Illumina Releases Long-Read Apps and Library Prep Kits

By Bio-IT World Staff

June 27, 2014 | Illumina is looking to expand its footprint in long-read sequencing applications, with big announcements this week about its TruSeq synthetic long-read technology. The ability to sequence DNA in fragments thousands of bases long has opened up niche applications for competitors like PacBio, whose RS II sequencer now routinely delivers reads 10,000 base pairs long. Oxford Nanopore, whose MinION sequencer is now in early access trials, is making a bid for the same applications — nearly the only field in gene sequencing not dominated by Illumina, whose MiSeq and HiSeq instruments are rapid, highly accurate, and relatively cheap to run, but split samples into reads no more than a few hundred base pairs long. (For the latest on how long-read technology is being used, see "PacBio Users Share New Tools and Applications at Meeting in Baltimore.")
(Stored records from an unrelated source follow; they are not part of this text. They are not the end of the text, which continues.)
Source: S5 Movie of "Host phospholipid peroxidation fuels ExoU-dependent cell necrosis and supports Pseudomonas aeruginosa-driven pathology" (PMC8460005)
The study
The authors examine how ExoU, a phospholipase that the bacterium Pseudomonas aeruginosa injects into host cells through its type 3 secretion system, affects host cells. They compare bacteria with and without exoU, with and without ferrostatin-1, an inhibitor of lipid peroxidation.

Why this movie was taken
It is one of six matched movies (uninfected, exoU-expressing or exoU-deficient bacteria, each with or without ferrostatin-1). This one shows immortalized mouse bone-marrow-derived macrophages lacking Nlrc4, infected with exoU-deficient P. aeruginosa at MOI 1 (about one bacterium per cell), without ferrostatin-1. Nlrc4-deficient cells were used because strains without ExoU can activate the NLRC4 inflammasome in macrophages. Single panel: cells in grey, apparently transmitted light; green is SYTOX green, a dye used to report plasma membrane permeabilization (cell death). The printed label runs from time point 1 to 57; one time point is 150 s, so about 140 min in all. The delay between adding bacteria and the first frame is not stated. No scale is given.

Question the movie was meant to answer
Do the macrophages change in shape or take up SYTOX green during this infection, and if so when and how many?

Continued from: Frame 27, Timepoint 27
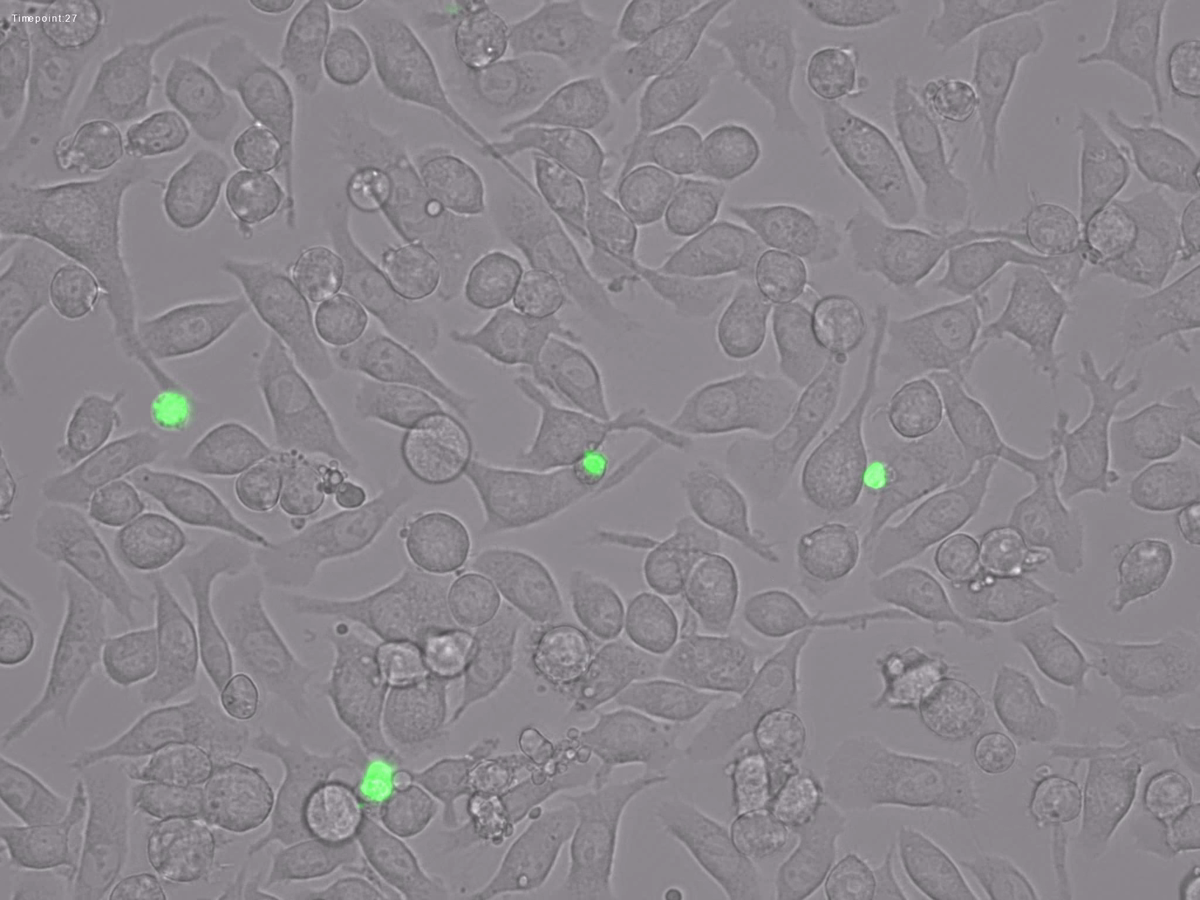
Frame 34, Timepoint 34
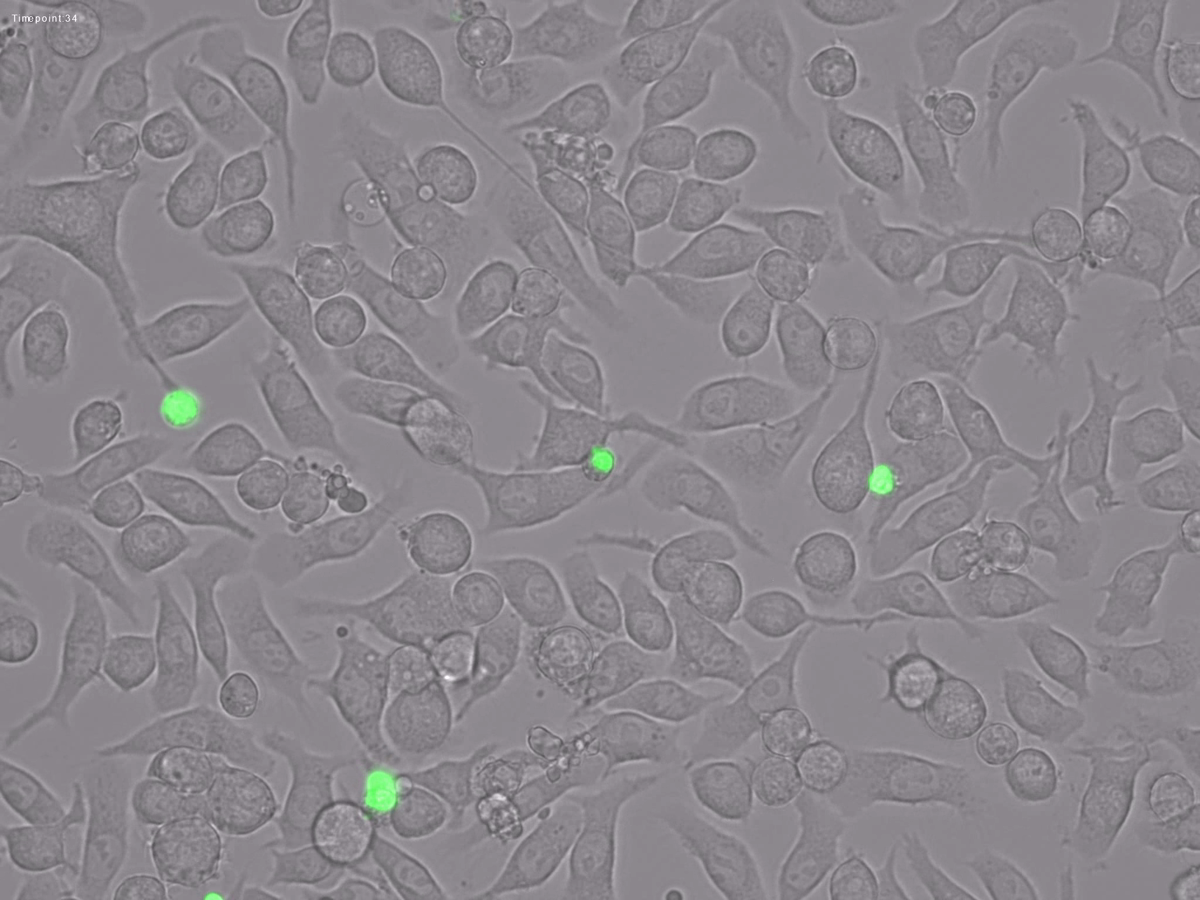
The clearest new injury candidate is a macrophage in the upper middle, beneath a spindle-shaped neighbour: around 80 min it breaks into a cluster of vesicles within about one or two time points, yet excludes SYTOX. Such abrupt, dye-negative blebbing fits early apoptosis, with caspase-activated contraction of the cortex. A fifth strongly SYTOX-positive body also appears at the lower edge from about 72 min, but it is only partly in the field and may have drifted in already dead.

Other suspects recover. The densely blebbed cell in the lower right pulls back into a compact round body, and the knobbly upper-right cell is smoother again, both without dye. This weakens the apoptotic reading of the first and favours reversible cortical blebbing. The two daughters born at about 60 min likewise stop blebbing and become smooth, round and dye-free by about 70 min, as expected once mitotic exit is over.

The very large round cell elongates abruptly at about 82 min, consistent with anaphase, though no furrow is visible. Its long axis runs along the band seen earlier, whereas a metaphase plate should lie across it. Most macrophages keep crawling, so infection is not causing widespread lysis.

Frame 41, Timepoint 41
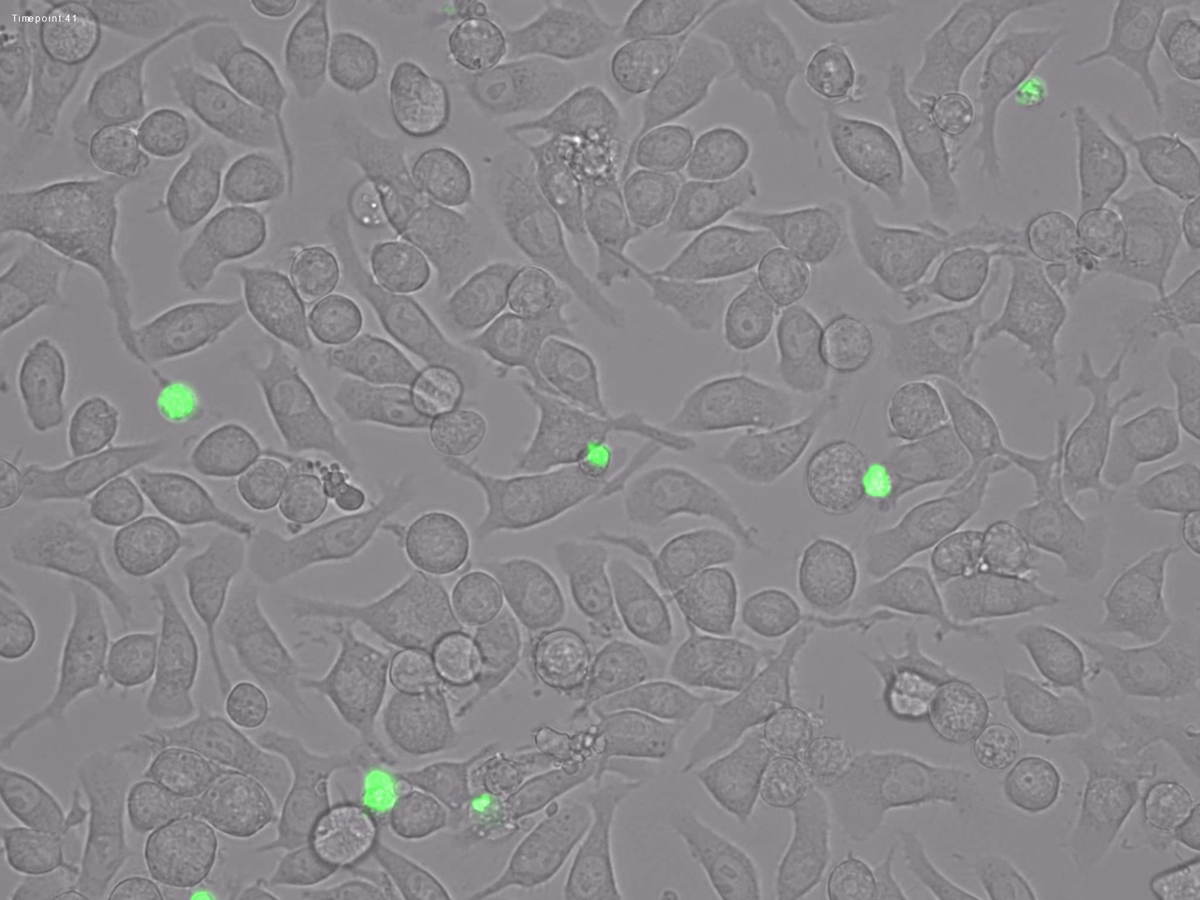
A second macrophage completes division while another, already fragmented, loses its membrane barrier. The very large round cell pinches into two by about 85 min, and its daughters bleb briefly, then remain as separate, dye-excluding round bodies. This confirms anaphase, presumably followed by actomyosin-ring cytokinesis. The stripe across the upper daughter continues the margin of the spindle cell beneath it, so it says nothing about chromosomes. Two tailed cells, one in the upper left and one beside the small dead body right of centre, withdraw their tails and round up, possibly to enter mitosis.

Among the vesicles right of the lowest dead body, a refractile fragmented cell becomes rounder and paler at about 87 min, shows faint SYTOX at about 90 min and a bright spot by 95 min. Loss of refractility just before dye entry suggests water entering as the membrane fails, which fits secondary necrosis after apoptosis. A patchily stained body also appears in the upper right at about 95 min, absent one time point earlier, so it probably drifted in already dead, making seven positive bodies. The upper-middle blebbed cell still excludes dye some 20 min on, supporting apoptosis. Death remains sporadic.

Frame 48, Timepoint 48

Illumina took the first steps toward offering its own long-read service in December 2012, when it acquired a tiny startup called Moleculo. (See, "Moleculo Man: Mickey Kertesz on Illumina's Sub-Assembly Acquisition.") Moleculo's process, which Illumina has since rebranded as TruSeq, uses a combination of clever library prep and computational techniques to turn the short reads from HiSeq instruments into synthetic long reads. A DNA sample is first cut into fragments roughly 10,000 base pairs long, and those fragments are sorted into 384 separate wells. The contents of each well receive a different chemical barcode, which can later be used to tell from which well any given read originated. Then the fragments can be chopped up and sequenced as short reads normally, and a computer uses the barcodes to reassemble the longer fragments.
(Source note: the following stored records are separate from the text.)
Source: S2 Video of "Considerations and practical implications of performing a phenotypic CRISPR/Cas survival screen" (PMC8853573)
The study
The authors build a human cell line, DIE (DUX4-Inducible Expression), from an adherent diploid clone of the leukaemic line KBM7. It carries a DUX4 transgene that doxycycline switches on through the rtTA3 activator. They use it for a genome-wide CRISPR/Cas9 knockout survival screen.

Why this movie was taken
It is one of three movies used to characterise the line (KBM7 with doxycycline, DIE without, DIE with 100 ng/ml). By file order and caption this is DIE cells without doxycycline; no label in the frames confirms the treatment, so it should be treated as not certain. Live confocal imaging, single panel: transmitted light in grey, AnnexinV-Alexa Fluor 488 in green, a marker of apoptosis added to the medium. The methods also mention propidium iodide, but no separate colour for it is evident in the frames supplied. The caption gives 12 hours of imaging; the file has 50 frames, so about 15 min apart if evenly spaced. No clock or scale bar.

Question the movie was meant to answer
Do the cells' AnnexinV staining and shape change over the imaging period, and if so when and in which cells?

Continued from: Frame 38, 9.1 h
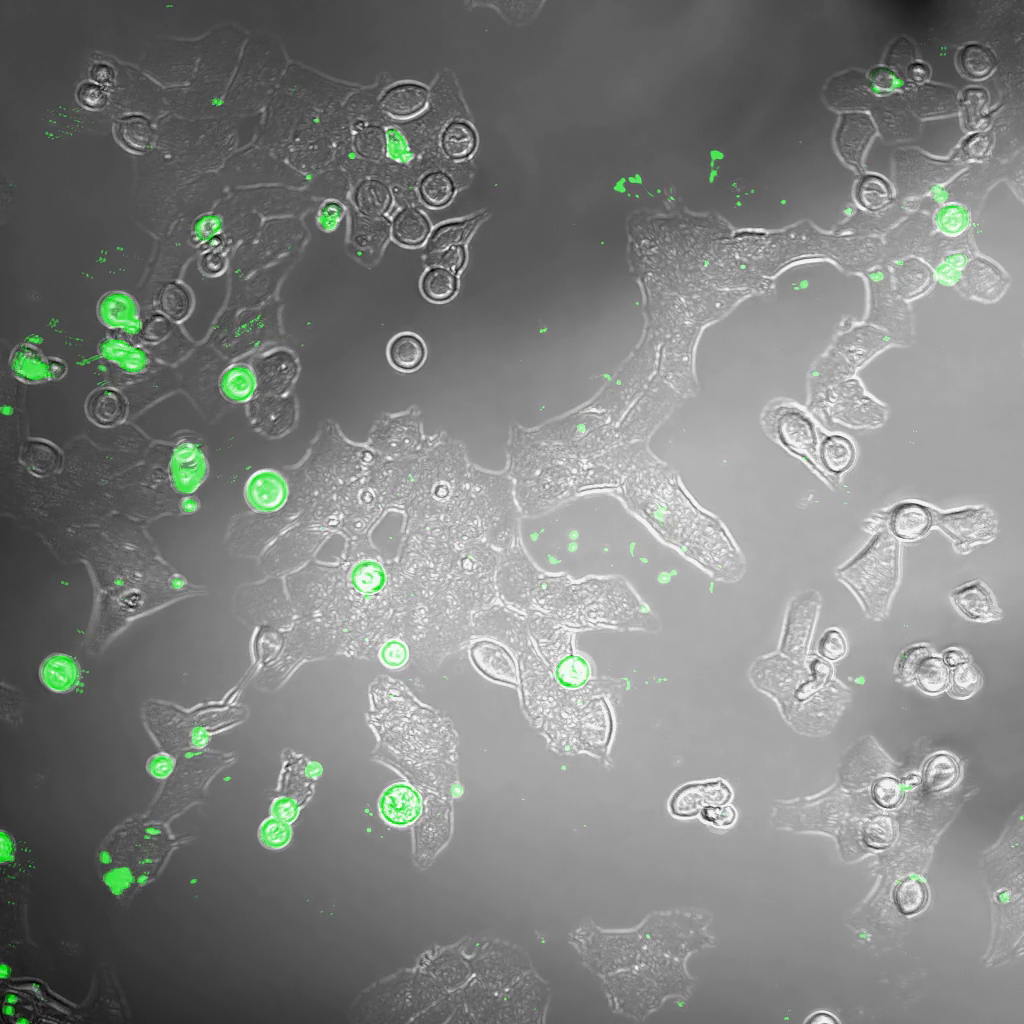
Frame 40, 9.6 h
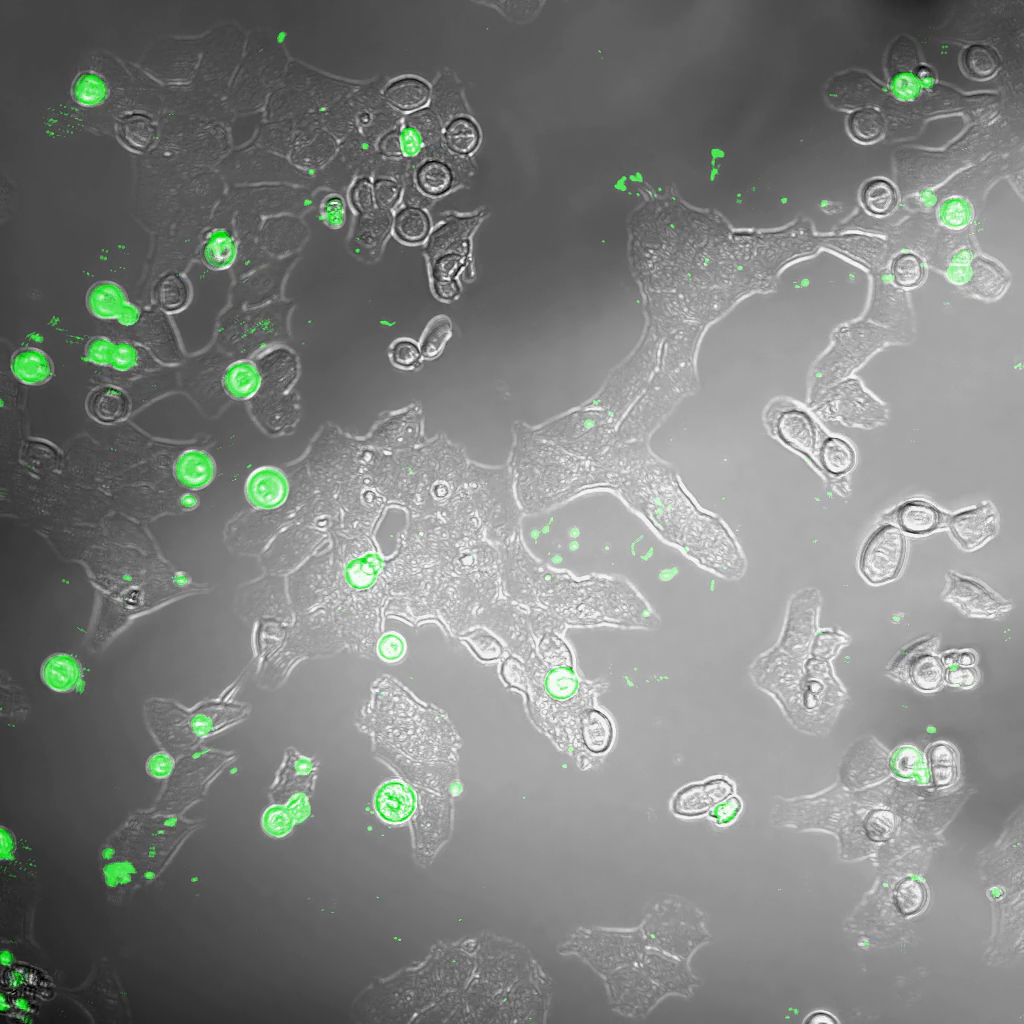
Death now completes in several cells left undecided. The flat cell at the upper-left tip that had contracted into blebs is heavily AnnexinV-positive by 9.3 h and a single sphere by 9.6 h, so blebbing to staining took no more than about half an hour. The fragmenting cell at that island's lower edge follows, its lobes giving way to one stained sphere. In the isolated cluster right of the lower island, only the blebbed lobe stains; its smooth neighbours exclude AnnexinV. A lower-right cell is slower: it had contracted into lobes at about 8 h, its small side lobe binds AnnexinV at 9.1 h and its main body by 9.3 h, more than an hour after its shape changed. Cells in the lower-left corner contract into blebs at 9.3 h and begin to stain.

Older corpses at left draw in lobes and become spheres, but one mid-island sphere gains a side bulge, perhaps a weakened membrane ballooning.

Division continues alongside: a sphere in the upper-left island is a septated doublet by 9.3 h, and the lens-shaped cell below the central island pinches into two. Touching the dying lower-right cell, a lens-shaped neighbour that carried a probable metaphase plate for about six hours splits into a septated pair by 9.6 h, a long delay that still ends in cleavage. The free-floating sphere becomes an unequal, unstained pair, perhaps asymmetric division or a large bleb. More right-hand cells round up.

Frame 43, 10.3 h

Illumina has been offering TruSeq as a service since mid-2013, but until recently customers could not perform the process in their own labs. That has finally changed, with the release of a TruSeq DNA library prep kit for HiSeq users this Monday. At the same time, BaseSpace, Illumina's cloud environment for bioinformatics built into every MiSeq and HiSeq device, launched two new apps that cover the computational side of TruSeq. One app assembles the short reads into synthetic long reads, while the second performs haplotype phasing for human genomes.

Illumina also released the first public data generated with its TruSeq assembly app this Wednesday, using the rice genome as a test run. The app was able to combine short HiSeq reads into synthetic long reads with an N50 length of over 7,000 base pairs, roughly comparable to a PacBio run; readers with BaseSpace accounts can examine all the data here. Illumina has also performed a TruSeq assembly of the model organism C. elegans.
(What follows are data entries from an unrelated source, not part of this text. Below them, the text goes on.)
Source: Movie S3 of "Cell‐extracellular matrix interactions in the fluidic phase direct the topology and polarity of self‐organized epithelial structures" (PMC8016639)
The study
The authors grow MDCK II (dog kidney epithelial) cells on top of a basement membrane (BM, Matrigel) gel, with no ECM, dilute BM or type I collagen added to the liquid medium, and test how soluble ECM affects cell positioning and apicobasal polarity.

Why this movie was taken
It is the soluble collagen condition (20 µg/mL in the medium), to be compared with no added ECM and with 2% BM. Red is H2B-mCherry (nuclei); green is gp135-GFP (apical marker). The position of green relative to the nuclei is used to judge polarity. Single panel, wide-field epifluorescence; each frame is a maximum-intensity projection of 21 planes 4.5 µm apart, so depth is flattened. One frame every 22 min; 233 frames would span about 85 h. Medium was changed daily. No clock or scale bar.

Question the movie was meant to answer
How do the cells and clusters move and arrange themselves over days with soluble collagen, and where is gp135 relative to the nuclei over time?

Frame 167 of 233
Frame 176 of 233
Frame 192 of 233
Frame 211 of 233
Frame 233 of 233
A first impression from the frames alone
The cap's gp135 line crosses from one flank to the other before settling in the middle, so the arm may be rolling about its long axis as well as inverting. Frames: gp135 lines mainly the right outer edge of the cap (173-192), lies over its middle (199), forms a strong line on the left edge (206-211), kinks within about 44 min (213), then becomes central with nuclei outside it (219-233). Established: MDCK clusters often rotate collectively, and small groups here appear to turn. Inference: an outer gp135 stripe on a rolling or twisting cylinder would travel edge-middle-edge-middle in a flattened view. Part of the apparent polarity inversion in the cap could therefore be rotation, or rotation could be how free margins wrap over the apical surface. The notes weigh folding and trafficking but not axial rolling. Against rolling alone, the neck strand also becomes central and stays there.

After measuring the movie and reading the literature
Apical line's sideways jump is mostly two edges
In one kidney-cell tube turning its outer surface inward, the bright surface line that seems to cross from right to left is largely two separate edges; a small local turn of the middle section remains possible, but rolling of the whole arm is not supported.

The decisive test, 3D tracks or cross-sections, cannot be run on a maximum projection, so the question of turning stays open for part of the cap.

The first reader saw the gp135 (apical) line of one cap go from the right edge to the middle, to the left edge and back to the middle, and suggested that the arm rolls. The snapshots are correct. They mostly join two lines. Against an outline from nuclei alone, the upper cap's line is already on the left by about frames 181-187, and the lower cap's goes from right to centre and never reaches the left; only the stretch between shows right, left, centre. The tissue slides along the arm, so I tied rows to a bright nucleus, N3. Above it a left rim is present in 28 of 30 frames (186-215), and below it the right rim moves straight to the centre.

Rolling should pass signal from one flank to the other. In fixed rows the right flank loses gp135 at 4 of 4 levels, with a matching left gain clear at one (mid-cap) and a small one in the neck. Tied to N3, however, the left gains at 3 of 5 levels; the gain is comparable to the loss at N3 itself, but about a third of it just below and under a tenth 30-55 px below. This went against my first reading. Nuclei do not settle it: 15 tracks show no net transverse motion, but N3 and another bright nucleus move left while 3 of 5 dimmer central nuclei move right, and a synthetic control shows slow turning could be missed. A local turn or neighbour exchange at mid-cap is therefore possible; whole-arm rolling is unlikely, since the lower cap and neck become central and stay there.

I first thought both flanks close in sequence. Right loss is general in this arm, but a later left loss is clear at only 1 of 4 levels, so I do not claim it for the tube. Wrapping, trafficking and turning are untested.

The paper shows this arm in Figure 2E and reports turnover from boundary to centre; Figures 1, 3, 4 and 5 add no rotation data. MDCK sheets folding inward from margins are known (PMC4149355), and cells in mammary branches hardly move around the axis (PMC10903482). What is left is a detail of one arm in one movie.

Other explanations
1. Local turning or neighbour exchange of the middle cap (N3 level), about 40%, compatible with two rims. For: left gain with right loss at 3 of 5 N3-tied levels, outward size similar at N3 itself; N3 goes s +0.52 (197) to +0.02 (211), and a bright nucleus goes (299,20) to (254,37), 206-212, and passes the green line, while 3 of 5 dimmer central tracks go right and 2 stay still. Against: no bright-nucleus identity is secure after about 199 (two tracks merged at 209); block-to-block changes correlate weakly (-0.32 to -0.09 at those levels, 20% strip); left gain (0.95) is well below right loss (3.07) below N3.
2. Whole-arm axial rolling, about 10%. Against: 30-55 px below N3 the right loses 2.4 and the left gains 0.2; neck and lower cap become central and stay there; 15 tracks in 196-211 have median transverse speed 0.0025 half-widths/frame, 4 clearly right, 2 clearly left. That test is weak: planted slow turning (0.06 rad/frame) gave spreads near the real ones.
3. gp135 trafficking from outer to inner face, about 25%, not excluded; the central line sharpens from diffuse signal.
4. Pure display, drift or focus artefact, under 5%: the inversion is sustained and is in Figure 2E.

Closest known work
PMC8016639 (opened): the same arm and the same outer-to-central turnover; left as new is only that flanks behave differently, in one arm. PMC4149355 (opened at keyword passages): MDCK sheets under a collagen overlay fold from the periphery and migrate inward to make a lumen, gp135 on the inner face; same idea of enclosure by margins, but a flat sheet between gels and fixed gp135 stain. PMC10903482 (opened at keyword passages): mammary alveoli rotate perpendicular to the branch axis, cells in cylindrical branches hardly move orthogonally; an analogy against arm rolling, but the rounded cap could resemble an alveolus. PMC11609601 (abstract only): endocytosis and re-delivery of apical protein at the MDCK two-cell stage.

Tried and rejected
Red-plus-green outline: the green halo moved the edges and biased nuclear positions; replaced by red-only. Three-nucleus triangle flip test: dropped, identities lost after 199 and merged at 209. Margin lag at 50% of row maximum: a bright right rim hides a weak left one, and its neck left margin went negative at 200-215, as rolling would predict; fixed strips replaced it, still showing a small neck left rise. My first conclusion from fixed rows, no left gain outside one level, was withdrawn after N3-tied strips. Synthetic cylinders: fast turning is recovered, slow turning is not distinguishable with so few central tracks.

This could be compared to de novo whole genome assemblies released by PacBio over the past year, although Illumina's TruSeq runs have not yet been assembled into whole genomes. PacBio has made public its assemblies of several bacterial genomes, Drosophila, spinach, and even a haploid human sample, all without guidance from a reference genome. This kind of de novo assembly has recently emerged as a major application for long-read technology. (A preprint paper first posted to bioRxiv this January, and updated last week, does describe a de novo assembly of Drosophila using TruSeq. The authors, led by Rajiv McCoy of Stanford, whose paper has not yet been published or formally peer-reviewed, were able to assemble the entire fruit fly genome in just over 5,000 contigs, but struggled with tandem repeats, a limitation of short-read technologies that may extend to TruSeq as well.)

It seems unlikely in the short term that TruSeq will become a go-to technology for long-read applications, but at a minimum, the new kits and apps will extend long-read use cases to the many labs that only have access to Illumina machines.